Please give the whole listing again exactly, without any of its pictures.

________________________

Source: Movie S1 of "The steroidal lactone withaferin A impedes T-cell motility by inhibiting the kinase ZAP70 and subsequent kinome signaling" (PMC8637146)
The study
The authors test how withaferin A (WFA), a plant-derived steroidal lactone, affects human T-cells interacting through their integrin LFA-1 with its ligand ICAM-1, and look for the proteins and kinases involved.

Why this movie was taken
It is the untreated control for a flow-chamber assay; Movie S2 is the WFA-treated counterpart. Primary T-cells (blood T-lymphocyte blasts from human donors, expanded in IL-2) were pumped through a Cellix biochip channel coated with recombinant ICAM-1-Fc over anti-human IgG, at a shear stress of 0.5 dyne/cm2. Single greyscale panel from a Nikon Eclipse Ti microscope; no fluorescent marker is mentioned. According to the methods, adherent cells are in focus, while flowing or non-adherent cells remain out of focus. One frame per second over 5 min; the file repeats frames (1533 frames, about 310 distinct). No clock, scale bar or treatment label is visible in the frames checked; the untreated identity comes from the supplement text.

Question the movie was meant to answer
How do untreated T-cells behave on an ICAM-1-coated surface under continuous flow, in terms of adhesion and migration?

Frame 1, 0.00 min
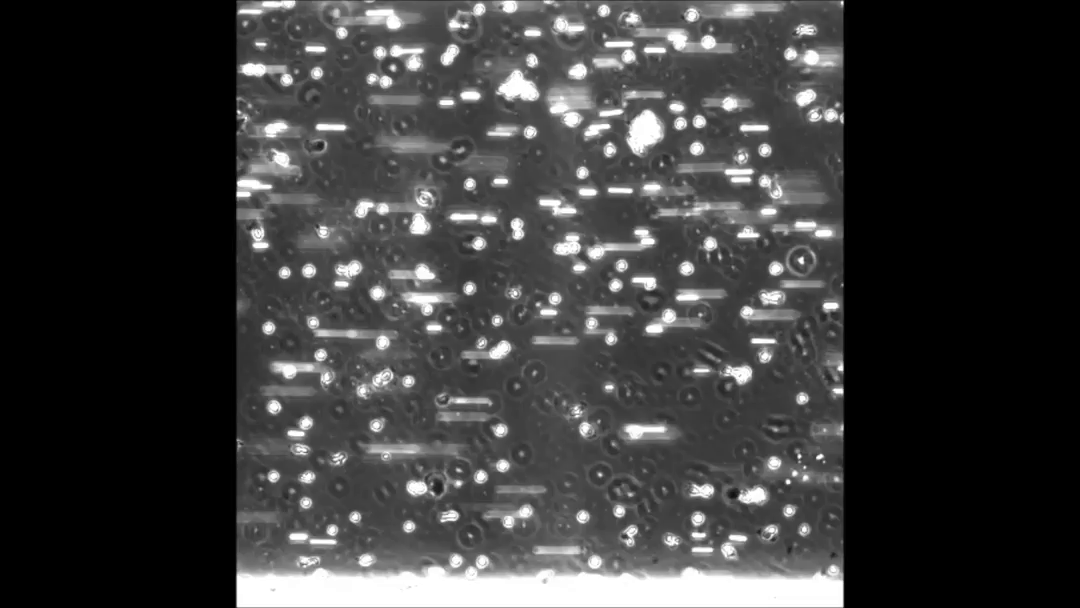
Human T-lymphocyte blasts are being carried over a surface whose specific ligand is ICAM-1, so a passing cell must hold on mainly through its integrin LFA-1. From other work, LFA-1 switches from a bent, low-affinity form to an extended, high-affinity one when talin and kindlin-3 engage its β2 tail. Bound LFA-1 links ICAM-1 to the actin cortex, and pulling by flow and actin can strengthen that link. An attached T-cell can then polarise, with a leading lamellipodium and a trailing uropod, and crawl while continually making and releasing bonds. In the body, this lets T-cells arrest on vessel walls and patrol before leaving the blood. Here the untreated cells set the baseline for WFA: how many stick, and whether they crawl.

The population is already mixed. Many cells are sharp, round and unsmeared, so they are at the surface and held or moving very slowly, while others streak along the flow axis during the exposure. The short, bright streaks are probably slower cells near the surface, and the long, faint ones faster cells higher up. Most sharp cells are still compact, suggesting early or weak attachment; a few are elongated or irregular, perhaps starting to polarise. Some cells are clumped together. One frame cannot show firm adhesion or migration.

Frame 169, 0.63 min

________________________

[Result for this task]:
Source: Movie S1 of "The steroidal lactone withaferin A impedes T-cell motility by inhibiting the kinase ZAP70 and subsequent kinome signaling" (PMC8637146)
The study
The authors test how withaferin A (WFA), a plant-derived steroidal lactone, affects human T-cells interacting through their integrin LFA-1 with its ligand ICAM-1, and look for the proteins and kinases involved.

Why this movie was taken
It is the untreated control for a flow-chamber assay; Movie S2 is the WFA-treated counterpart. Primary T-cells (blood T-lymphocyte blasts from human donors, expanded in IL-2) were pumped through a Cellix biochip channel coated with recombinant ICAM-1-Fc over anti-human IgG, at a shear stress of 0.5 dyne/cm2. Single greyscale panel from a Nikon Eclipse Ti microscope; no fluorescent marker is mentioned. According to the methods, adherent cells are in focus, while flowing or non-adherent cells remain out of focus. One frame per second over 5 min; the file repeats frames (1533 frames, about 310 distinct). No clock, scale bar or treatment label is visible in the frames checked; the untreated identity comes from the supplement text.

Question the movie was meant to answer
How do untreated T-cells behave on an ICAM-1-coated surface under continuous flow, in terms of adhesion and migration?

Frame 1, 0.00 min
Human T-lymphocyte blasts are being carried over a surface whose specific ligand is ICAM-1, so a passing cell must hold on mainly through its integrin LFA-1. From other work, LFA-1 switches from a bent, low-affinity form to an extended, high-affinity one when talin and kindlin-3 engage its β2 tail. Bound LFA-1 links ICAM-1 to the actin cortex, and pulling by flow and actin can strengthen that link. An attached T-cell can then polarise, with a leading lamellipodium and a trailing uropod, and crawl while continually making and releasing bonds. In the body, this lets T-cells arrest on vessel walls and patrol before leaving the blood. Here the untreated cells set the baseline for WFA: how many stick, and whether they crawl.

The population is already mixed. Many cells are sharp, round and unsmeared, so they are at the surface and held or moving very slowly, while others streak along the flow axis during the exposure. The short, bright streaks are probably slower cells near the surface, and the long, faint ones faster cells higher up. Most sharp cells are still compact, suggesting early or weak attachment; a few are elongated or irregular, perhaps starting to polarise. Some cells are clumped together. One frame cannot show firm adhesion or migration.

Frame 169, 0.63 min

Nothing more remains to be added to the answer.